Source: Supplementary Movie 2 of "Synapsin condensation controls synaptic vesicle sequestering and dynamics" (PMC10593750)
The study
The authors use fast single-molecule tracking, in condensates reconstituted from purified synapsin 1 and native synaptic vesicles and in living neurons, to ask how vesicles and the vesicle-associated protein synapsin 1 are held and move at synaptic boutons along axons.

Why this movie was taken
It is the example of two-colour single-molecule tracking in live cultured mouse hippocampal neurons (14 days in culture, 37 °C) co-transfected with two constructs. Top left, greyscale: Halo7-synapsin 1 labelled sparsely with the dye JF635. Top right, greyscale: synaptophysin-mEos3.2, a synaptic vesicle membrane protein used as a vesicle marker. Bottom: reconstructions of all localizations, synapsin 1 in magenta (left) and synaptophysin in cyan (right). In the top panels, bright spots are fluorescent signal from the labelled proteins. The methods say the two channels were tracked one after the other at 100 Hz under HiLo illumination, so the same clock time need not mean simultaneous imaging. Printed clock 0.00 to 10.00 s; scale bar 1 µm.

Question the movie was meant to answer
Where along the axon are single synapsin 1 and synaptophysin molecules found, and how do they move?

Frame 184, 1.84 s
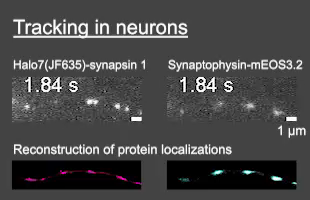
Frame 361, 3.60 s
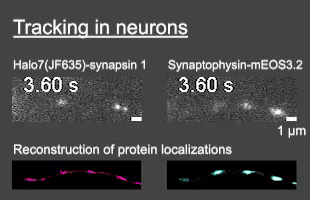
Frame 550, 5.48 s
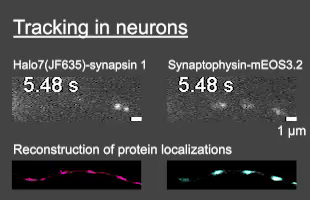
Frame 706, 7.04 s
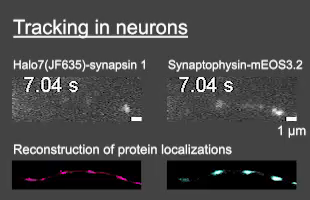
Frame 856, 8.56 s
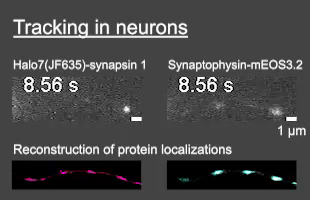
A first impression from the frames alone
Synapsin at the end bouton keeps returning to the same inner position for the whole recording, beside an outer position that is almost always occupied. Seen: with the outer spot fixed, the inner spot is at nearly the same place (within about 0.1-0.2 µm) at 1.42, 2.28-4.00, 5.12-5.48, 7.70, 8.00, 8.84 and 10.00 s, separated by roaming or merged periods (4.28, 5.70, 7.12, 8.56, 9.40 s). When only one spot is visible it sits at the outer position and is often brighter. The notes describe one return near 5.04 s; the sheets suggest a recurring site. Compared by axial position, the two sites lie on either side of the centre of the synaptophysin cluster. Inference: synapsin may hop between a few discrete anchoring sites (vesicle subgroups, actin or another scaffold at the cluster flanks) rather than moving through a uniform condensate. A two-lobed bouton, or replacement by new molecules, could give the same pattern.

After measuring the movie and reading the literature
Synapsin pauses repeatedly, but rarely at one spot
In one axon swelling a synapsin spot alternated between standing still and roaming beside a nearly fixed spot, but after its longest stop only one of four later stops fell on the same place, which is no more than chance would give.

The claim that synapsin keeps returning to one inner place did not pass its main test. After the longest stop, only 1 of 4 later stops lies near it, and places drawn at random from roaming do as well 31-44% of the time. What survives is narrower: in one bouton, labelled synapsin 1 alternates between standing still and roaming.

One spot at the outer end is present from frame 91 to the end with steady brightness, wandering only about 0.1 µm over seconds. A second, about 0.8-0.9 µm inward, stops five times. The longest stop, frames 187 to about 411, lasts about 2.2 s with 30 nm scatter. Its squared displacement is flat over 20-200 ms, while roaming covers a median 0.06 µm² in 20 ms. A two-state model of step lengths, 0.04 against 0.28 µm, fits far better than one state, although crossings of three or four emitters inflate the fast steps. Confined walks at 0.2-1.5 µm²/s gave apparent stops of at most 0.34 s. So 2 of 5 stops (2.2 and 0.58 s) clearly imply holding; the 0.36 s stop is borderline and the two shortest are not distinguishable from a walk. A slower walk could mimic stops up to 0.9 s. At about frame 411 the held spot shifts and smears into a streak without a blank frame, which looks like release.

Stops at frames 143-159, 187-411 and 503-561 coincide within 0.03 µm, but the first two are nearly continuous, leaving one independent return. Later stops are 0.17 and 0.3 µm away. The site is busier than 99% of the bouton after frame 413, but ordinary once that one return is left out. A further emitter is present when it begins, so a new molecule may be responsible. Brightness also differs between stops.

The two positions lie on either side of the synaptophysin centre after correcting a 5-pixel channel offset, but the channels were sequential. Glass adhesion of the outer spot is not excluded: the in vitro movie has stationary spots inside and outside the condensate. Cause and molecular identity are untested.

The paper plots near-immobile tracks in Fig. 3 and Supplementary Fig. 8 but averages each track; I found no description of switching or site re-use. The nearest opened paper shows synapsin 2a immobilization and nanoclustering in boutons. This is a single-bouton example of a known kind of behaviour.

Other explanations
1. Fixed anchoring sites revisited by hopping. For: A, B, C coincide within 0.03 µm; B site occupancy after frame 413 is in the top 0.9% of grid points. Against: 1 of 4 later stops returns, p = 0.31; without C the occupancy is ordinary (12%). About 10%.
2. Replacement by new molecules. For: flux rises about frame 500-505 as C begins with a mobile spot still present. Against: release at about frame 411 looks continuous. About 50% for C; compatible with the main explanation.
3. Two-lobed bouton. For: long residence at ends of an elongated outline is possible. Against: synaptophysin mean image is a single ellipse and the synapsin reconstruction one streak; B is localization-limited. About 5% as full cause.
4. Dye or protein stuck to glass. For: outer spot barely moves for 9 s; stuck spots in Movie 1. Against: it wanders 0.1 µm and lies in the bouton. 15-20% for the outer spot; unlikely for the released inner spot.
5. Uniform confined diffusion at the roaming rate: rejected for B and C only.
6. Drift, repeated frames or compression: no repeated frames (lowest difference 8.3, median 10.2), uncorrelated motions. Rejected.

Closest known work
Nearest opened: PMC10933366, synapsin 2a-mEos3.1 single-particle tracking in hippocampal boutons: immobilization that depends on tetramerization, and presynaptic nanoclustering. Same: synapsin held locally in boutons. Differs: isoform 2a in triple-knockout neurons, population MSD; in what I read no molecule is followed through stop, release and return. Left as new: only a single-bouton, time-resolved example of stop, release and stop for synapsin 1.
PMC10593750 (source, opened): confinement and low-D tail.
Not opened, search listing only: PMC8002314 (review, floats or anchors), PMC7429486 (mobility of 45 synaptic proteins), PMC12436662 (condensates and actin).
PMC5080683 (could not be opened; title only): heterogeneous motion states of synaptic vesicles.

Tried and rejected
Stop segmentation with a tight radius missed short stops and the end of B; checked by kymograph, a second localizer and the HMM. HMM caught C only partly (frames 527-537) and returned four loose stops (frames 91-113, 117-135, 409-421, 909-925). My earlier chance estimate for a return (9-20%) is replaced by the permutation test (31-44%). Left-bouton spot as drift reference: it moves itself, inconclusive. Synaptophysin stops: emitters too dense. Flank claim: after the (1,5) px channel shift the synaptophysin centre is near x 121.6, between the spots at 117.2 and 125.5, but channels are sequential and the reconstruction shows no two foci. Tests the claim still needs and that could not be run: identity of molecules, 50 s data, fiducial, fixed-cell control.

--

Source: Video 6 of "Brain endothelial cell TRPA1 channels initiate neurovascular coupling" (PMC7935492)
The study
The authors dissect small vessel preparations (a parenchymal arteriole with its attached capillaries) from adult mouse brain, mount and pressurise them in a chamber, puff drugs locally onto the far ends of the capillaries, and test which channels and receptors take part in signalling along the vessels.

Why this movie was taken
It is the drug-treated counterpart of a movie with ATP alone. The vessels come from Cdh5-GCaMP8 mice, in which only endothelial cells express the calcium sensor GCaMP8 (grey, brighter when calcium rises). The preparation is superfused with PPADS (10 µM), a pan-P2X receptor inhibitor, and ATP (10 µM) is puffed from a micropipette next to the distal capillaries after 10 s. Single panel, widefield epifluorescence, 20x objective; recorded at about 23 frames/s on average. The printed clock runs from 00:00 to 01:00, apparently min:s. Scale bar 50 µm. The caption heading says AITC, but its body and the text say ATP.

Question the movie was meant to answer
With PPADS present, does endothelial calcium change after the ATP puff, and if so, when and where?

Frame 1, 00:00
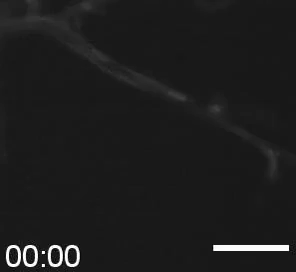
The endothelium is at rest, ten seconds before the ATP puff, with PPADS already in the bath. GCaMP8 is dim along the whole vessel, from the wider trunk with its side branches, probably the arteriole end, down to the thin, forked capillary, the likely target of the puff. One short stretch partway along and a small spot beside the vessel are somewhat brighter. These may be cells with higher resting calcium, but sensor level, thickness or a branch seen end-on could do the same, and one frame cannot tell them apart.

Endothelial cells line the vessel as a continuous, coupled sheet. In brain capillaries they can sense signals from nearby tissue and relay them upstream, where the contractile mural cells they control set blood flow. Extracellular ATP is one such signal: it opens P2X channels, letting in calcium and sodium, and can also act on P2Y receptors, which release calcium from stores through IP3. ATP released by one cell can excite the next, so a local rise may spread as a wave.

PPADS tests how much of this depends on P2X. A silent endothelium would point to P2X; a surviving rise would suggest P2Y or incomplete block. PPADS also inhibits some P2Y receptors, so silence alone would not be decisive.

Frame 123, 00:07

■ What is being asked:
Treat the line with "Source: Supplementary Movie" as the start and the line with "Frame 856, 8.56 s" as the end, and return exactly that span of the data above, both ends included, without pictures.

■ Expected answer:
Source: Supplementary Movie 2 of "Synapsin condensation controls synaptic vesicle sequestering and dynamics" (PMC10593750)
The study
The authors use fast single-molecule tracking, in condensates reconstituted from purified synapsin 1 and native synaptic vesicles and in living neurons, to ask how vesicles and the vesicle-associated protein synapsin 1 are held and move at synaptic boutons along axons.

Why this movie was taken
It is the example of two-colour single-molecule tracking in live cultured mouse hippocampal neurons (14 days in culture, 37 °C) co-transfected with two constructs. Top left, greyscale: Halo7-synapsin 1 labelled sparsely with the dye JF635. Top right, greyscale: synaptophysin-mEos3.2, a synaptic vesicle membrane protein used as a vesicle marker. Bottom: reconstructions of all localizations, synapsin 1 in magenta (left) and synaptophysin in cyan (right). In the top panels, bright spots are fluorescent signal from the labelled proteins. The methods say the two channels were tracked one after the other at 100 Hz under HiLo illumination, so the same clock time need not mean simultaneous imaging. Printed clock 0.00 to 10.00 s; scale bar 1 µm.

Question the movie was meant to answer
Where along the axon are single synapsin 1 and synaptophysin molecules found, and how do they move?

Frame 184, 1.84 s
Frame 361, 3.60 s
Frame 550, 5.48 s
Frame 706, 7.04 s
Frame 856, 8.56 s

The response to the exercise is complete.